Ultimately, none of these individual reflections is a true image of your inner Self.  It is only through combining them all and looking through the reflections and seeing the whole image that exists behind the mirror, that we can come to an understanding of our Self.  And our Self is both eternal (and beyond words and full comprehension) and ever changing, so our search for Self is a constantly evolving process, where we check our reflections in order to better express the Self that lies underneath.

Wednesday, April 17, 2019

Leaning into aversion

Some people think that we shouldn't read cards for ourselves, because there is a tendency to interpret the cards as we want them to be, and not as they are.  But I feel that this is a danger we face, whether we are the one doing the reading or not.

If you are pretty familiar with your cards, you probably have a good sense of what kinds of messages they give you.  So, when a card comes up that is saying something you don't want to hear, you might try to interpret it in a way that supports what you wish were true.  But this is the same as when someone else tells you what a card or reading may argue with their interpretations, either out loud or deep inside. 

We instinctively want to protect ourselves from things that push us outside of our comfort zone.  When we have an idea, or are set in our ways, we don't always want to change.  Or, on the opposite side, we may be very excited by whatever the new shiny is, and we don't want to hear that it might not be as cool as we think it is.
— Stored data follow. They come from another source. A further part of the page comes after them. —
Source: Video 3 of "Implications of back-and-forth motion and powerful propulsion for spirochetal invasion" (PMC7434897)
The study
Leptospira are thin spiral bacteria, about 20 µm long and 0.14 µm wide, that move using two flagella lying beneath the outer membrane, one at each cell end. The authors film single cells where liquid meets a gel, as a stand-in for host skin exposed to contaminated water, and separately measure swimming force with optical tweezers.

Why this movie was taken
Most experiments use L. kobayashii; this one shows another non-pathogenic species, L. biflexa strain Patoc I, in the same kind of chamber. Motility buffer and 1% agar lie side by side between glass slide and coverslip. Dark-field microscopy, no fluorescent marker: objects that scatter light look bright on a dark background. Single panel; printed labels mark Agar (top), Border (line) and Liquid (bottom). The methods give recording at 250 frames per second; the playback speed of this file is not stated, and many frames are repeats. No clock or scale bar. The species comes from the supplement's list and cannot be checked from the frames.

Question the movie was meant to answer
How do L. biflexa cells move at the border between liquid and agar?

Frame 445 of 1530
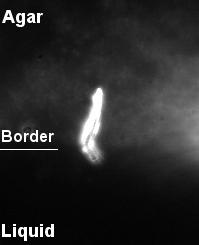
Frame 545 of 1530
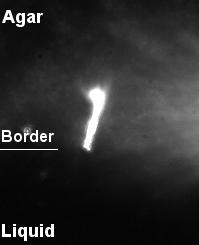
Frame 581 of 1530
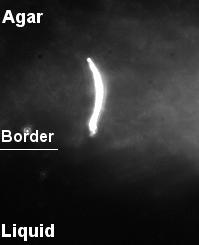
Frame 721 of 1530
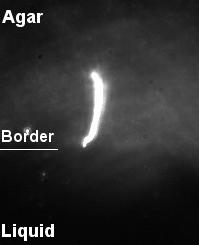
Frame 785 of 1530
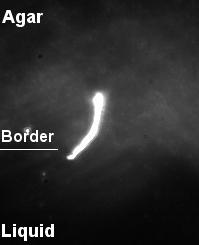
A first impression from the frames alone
A widened, haloed spot stays at one place in the gel while the cell slides through it. Seen: before frame 545 the agar-side tip repeatedly halts and swells at nearly the same place. When the cell finally passes it (568-699), the tip ahead is slender, but the body is widest there, with short side flares at 568 and a side halo at 581-699. Different body segments pass through, so the widening belongs to the place and not to one part of the cell. At 743 the retreating tip is back there, blunt and haloed. Inference: the route has a fixed obstacle, such as a constriction, a hump in depth or a gel-glass step. The cell first snagged there and then threaded through. This is more specific than a general gel-guided track.

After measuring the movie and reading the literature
Blurred spot marks the bacterium's depth, not a constriction
In one filmed Leptospira cell, a swollen, glowing patch that stays roughly in place while the cell slides through a gel is best read as the stretch of its path lying out of the microscope's focus, because it fades when the focus shifts and is missing when the cell settles again at the same stopping place.

Two tests this reading needs cannot be run: imaging the site in depth, and imaging it empty. Depth is therefore inferred, and the cause of the stop is untested. Everything in Video 3 concerns one cell.

The agar-side tip of this L. biflexa cell stops repeatedly at nearly one level: 294 of 390 slow frames lie in rows 84-96, over five visits, the last brief. When the cell slid through, the wide zone stayed roughly in place in 2 of 2 transits. The return is convincing, with slopes on tip position of 0.25 or less in all five windows. The entry is weaker: most windows give low halo slopes, but those starting at frame 565 give 0.65 (halo) and 0.72 (core), and intervals are wide. Once parked, the halo is a 20-pixel arc, and its peak lies 11-17 pixels from the widest core. "One spot" is too precise.

The blur is best explained by depth. In one refocus event, with the tip within four pixels, a stuck speck faded from 77 to 3-18, the agar end narrowed from 13 to 9.5 pixels and the rear widened from 5 to about 10; the tail became hollow rings. Focus drift muddles the entry but not the return, when the speck had recovered to 63 and the wide zone was still there.

Nor is the site always wide. After a pull-back and re-entry at frame 871, the tip sat at the same row with unchanged speck focus, yet its core fell from 11.5 to 8 pixels, and was 7.5 throughout the next visit. Swelling also appeared at rows 109 and 123. A constriction explains this poorly; a path sloping in depth, one of the first reader's options, explains it well. A hooked end turning could also contribute (Fig. 1B). Some measurements do not fit neatly: the front swelled to 17.5 pixels at 543-553 with the speck still blurred, and at 393-540 the cell looked short with a narrow front.

The extended blur does not recur in the other border movies. A held kink does, in 2 of 2: Video 1 within a few pixels for frames 1-960, and Video 2 with larger scatter for frames 180-700.

The source paper reports reversals and proposes trial-and-error search. I found no stop-site or depth map in what I read. Trapping in agar and defocus depth are known in other bacteria. What remains is a small new case and a caution: swelling at this border can be focus.

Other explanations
(a) Constriction widening the image: about 5% as cause of the blur; it may still cause the stop. For: 5 visits to the same rows. Against: same stop narrow after 871 at unchanged speck focus, refocus effect, 20 px arc, swelling at y 109 and 123.
(b) Bulge or material carried by the body: about 5%. For: inward slopes of 0.65-0.72 in windows starting at 565. Against: outward slopes 0.25 or less in 5 of 5 windows; body fraction changes both ways.
(c) Hooked or coiled end seen end-on: about 7% as the whole cause. For: Fig. 1B draws a hooked end, and it could explain tip swelling and the switch at 871 without a change of path. Against: mid-body widening at 568-715.
(d) Gyration smear: about 3%. Halo temporal sd/mean 0.02 against 0.04 at a control edge; frame averaging or file repeats could hide it.
(e) Microscope focus drift alone: about 5%. It contributes inward (speck 16 at 556-575, 40 at 577-600), but the speck is 63 during the outward transit, where the wide zone persists.
(f) Fixed bright scatterer in the gel: should persist at 873-1270 and does not. Saturation exaggerates all widths.

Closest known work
Nearest opened: PMC7434897 (source). Same behaviour, reversals and trial-and-error at the border; left as new is only the separation of a repeated stop from a focus-dependent blur in one cell.
PMC8837006 (Nakamura review, passages opened): repeated attacks on the interface with reversals before entry; no fixed-site blur in passages read.
PMC12205082 (passages opened): P. putida trapped in 0.25-0.3% agar, often leaving the way it came; different bacterium, softer gel.
PMC13188907 (passages opened): P. aeruginosa in soft agar, dark-field defocus rings calibrated to depth, pore trapping; same optics, no long cell threading a fixed site.
PMC6502825 (abstract only): E. coli hopping and trapping.

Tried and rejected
Row-by-row width mixes tilt with width, so widths were remeasured perpendicular to the midline. The first speck coordinates were wrong and discarded; a check uses corrected ones. The narrow transit windows were chosen after seeing slopes near 0.7, so a check reports 11 windows, including the unfavourable ones. The first Video 2 tracking switched cells after frame 380 and was redone. Cannot be run here: z-stack, imaging of the empty site, labelled agarose. Not done: duplicate-frame timing, so no speeds are given. Literature: 6 queries of open PMC titles and abstracts.

But, instead of staying clear of situations where we might be faced with these self-delusions (because that is what they are:  ways in which our mind is trying to convince us that what we think is the truth...ways in which it is trying to delude us), we can learn to become aware of them, and to use them to see more clearly what is actually going on.

I have always liked new things.  I definitely get satisfaction from acquiring new-to-me stuff.  Luckily, I am not a price/brand consumer...I like what I like and I get the same joy from a ten cent purchase as I do from a hundred dollar one (often more from the ten cent, because there is the added joy of finding a bargain!).  The one place where I often fall prey is 'limited time' offers.  If I want a thing, and I am told that it won't be available forever, I will find myself wanting it even more.  Worse, sometimes, I want things simply because they are limited (it's that old starvation mode kicking in:  if I don't get it now, I will never get it, and maybe someday I'll think I need it).

There is a lot of new technology that encourages this limited edition mentality.  Kickstarter is the one I use the most, and many Kickstarter projects are either exclusive (you can only get them if you back the project) or include exclusive bonuses (you get extra stuff if you back the project).  I find myself craving things that I might not have been interested in, if I had just seen them at a shop somewhere.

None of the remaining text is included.